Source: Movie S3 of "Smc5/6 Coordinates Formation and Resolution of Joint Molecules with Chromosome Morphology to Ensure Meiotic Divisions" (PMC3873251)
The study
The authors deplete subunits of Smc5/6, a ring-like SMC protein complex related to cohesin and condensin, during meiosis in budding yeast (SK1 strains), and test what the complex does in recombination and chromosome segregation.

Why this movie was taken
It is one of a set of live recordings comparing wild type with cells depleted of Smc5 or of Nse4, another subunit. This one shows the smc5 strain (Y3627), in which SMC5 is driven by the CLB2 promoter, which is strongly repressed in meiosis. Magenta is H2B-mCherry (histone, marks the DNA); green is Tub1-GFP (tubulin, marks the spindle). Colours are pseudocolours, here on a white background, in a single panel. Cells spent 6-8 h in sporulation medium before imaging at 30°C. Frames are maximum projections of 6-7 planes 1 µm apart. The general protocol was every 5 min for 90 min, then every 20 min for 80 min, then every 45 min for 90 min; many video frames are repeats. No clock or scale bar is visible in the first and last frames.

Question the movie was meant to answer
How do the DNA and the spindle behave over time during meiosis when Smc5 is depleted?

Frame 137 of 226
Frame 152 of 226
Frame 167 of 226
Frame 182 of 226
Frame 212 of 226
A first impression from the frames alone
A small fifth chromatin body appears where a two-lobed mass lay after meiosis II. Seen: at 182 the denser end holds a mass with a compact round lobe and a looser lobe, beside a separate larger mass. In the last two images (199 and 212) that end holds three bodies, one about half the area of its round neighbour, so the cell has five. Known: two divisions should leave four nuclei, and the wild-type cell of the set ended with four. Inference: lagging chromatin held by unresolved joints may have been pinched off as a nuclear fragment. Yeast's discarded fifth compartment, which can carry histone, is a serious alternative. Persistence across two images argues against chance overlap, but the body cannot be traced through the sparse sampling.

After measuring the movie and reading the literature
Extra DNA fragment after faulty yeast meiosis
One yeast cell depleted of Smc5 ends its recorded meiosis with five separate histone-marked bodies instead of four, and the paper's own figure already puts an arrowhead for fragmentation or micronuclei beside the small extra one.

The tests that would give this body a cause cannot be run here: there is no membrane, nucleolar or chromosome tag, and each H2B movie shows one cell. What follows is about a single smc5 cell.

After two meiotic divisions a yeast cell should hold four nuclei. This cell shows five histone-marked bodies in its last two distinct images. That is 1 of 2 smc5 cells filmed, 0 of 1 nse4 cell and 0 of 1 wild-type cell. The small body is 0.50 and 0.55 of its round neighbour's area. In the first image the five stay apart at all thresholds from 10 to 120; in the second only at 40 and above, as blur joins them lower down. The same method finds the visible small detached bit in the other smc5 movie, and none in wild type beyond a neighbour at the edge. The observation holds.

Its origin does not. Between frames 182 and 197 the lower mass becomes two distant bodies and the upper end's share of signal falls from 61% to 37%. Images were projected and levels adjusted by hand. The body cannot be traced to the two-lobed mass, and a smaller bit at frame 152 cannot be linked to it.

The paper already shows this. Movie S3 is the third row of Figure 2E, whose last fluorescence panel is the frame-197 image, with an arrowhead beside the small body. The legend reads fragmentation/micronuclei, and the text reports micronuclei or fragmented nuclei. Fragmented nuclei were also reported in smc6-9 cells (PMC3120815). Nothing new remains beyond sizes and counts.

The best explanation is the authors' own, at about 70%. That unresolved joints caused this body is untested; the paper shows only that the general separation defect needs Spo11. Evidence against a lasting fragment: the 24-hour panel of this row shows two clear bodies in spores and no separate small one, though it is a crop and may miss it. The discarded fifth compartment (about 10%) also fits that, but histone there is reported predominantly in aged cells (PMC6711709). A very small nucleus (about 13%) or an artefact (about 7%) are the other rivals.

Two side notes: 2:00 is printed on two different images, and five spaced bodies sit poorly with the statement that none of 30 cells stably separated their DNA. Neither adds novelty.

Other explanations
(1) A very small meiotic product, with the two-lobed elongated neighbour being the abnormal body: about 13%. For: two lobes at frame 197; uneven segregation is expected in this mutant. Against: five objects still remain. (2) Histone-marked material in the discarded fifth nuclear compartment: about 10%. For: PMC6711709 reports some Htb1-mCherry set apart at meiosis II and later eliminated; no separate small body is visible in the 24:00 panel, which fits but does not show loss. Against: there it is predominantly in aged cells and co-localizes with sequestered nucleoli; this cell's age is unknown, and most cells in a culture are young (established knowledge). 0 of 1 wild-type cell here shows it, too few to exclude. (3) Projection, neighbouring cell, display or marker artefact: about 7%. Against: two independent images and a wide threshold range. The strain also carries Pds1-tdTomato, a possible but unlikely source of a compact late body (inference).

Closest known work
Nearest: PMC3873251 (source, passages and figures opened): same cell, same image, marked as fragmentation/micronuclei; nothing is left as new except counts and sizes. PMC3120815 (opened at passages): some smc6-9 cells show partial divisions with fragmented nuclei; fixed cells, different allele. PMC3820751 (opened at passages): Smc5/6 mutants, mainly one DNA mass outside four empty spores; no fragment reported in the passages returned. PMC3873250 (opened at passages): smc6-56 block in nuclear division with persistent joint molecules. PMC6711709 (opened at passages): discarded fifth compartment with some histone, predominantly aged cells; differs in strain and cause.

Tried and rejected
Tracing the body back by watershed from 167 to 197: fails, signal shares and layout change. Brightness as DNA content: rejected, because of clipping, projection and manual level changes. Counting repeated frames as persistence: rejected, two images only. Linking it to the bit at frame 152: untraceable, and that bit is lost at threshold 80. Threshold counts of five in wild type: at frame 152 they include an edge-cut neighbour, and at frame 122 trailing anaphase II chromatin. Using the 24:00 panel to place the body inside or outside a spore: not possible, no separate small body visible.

◆ **What this task involves**
Go through the entries above and pull out each line with "during" in it.

◆ **Your solution**
The authors deplete subunits of Smc5/6, a ring-like SMC protein complex related to cohesin and condensin, during meiosis in budding yeast (SK1 strains), and test what the complex does in recombination and chromosome segregation.
How do the DNA and the spindle behave over time during meiosis when Smc5 is depleted?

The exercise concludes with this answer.